Department of Computer Science
University of Illinois at Urbana-Champaign
www.cs.uiuc.edu/~hanj
 

Professor Jiawei Han has been working on research into data mining, data warehousing, database systems, data streams, spatial databases, and biological databases, with over 300 journal and conference publications. He has chaired or served in the program committees of major conferences and workshops in data mining and database systems. Besides serving on the editorial boards for several journals, he is the founding Editor-In-Chief of ACM Transactions on Knowledge Discovery from Data. He is an ACM Fellow and has received ACM SIGKDD Innovations Award (2004) and IEEE CS Technical Achievement Award (2005). His book "Data Mining: Concepts and Techniques" has been adopted by many universities worldwide.

 

1stt opportunity: Prof. Han will meet with students during my regular CS 530 class hours (10:00 - 11:00 a.m., Room: EPS 350) to answer some of students' questions. All students are encouraged to take a great advantage of this unique opportunity. You will be given a chance to ask any types of questions to one of the most known specialists in the data mining area!

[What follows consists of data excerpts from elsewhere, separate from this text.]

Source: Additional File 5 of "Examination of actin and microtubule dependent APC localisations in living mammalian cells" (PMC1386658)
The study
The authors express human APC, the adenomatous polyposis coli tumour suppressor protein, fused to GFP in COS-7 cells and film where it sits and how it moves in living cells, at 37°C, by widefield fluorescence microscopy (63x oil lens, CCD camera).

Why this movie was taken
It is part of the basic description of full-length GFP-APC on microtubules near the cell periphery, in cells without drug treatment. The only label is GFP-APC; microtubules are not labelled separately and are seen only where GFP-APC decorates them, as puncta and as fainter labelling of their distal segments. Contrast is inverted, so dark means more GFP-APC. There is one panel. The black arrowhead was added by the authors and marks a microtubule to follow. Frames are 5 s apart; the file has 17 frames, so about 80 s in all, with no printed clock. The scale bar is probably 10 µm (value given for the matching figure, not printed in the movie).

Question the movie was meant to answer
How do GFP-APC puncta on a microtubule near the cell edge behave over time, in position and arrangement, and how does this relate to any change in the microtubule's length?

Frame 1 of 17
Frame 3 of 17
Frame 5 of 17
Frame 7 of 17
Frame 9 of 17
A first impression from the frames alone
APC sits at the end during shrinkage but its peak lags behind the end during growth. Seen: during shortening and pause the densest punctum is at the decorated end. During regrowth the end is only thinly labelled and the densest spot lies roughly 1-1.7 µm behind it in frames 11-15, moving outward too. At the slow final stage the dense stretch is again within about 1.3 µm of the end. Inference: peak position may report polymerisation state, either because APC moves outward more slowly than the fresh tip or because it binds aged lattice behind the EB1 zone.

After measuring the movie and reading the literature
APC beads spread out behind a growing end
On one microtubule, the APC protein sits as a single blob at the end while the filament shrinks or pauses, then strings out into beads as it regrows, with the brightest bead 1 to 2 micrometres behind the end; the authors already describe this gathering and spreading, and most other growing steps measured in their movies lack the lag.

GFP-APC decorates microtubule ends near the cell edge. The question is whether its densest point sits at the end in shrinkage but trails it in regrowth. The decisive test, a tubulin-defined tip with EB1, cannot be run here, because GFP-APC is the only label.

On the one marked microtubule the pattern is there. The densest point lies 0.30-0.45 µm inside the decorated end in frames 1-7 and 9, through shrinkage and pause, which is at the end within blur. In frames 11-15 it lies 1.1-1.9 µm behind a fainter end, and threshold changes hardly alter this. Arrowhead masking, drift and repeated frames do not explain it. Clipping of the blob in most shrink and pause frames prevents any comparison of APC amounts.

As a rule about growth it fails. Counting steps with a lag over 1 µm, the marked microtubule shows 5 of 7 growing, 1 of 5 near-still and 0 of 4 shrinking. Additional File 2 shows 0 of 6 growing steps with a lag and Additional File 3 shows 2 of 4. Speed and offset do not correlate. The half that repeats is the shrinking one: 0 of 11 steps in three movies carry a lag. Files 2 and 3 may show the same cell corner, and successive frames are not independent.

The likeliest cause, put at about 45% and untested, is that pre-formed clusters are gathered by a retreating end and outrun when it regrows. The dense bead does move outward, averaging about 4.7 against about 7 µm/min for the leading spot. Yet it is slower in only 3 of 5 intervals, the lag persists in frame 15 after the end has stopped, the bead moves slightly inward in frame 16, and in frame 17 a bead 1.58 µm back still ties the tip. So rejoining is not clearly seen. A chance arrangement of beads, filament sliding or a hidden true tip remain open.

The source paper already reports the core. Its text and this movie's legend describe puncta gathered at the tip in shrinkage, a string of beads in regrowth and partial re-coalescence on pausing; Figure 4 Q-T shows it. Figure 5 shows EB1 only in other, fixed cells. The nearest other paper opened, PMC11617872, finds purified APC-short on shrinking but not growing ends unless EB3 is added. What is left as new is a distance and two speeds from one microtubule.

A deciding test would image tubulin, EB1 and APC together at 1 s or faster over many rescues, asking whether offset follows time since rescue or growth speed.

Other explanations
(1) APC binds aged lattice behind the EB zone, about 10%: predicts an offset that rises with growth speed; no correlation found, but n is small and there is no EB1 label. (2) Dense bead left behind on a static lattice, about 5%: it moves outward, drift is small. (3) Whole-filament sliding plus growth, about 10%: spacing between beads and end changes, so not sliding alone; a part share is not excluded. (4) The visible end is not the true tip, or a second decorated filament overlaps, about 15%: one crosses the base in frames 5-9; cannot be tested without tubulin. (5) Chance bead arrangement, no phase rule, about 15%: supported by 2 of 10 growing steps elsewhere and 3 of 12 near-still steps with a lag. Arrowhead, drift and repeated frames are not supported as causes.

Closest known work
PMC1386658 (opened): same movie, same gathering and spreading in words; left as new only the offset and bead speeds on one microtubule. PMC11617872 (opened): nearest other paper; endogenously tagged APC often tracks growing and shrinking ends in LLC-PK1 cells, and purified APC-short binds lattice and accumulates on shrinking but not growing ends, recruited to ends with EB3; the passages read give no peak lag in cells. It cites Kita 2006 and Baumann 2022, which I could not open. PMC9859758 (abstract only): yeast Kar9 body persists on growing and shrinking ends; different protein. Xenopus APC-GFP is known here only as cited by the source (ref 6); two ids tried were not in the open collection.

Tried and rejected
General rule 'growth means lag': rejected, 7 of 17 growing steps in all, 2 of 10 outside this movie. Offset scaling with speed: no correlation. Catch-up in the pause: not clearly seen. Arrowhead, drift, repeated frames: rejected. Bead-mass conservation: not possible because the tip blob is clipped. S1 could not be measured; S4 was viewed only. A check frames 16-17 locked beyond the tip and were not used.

Use it to your advantage! :)

 

2nd opportunity: Later, afternoon (3:10 - 4:00 p.m., Room: 101 Roberts Hall ) - Dr. Han will give a talk to the College of Engineering on:  Mining and Searching Graphs in Biological Databases
 

Here is the abstract of Dr. Han's talk:
Recent research on pattern discovery has progressed from mining frequent itemsets and sequences to mining structured patterns
including trees, lattices, and graphs. As a general data structure, graph can model complicated relations among data with wide
applications in bioinformatics. However, mining and searching large graphs in graph databases is challenging due to the presence of an
exponential number of frequent subgraphs.
In this talk, we present our recent progress on developing efficient and scalable methods for mining and searching of graphs in large
biological databases. We first introduce gSpan, an efficient method for mining all the frequent graph patterns in graph databases, by
extension of a depth-first frequent pattern growth method, developed in our previous research. Then we introduce CloseGraph, an
efficient method for mining closed frequent graph patterns. A graph g is closed in a database if there exists no proper supergraph of g
that has the same support as g. After that, we introduce a graph indexing method, gIndex and a graph approximate searching method,
grafil, both taking advantages of frequent graph mining to construct a compact but highly effective graph index and perform similarity
search with such indexing structures. These methods not only facilitate mining and querying graph patterns in massive biological
datasets but also claim broad applications in other fields, including DB/OS systems and software engineering.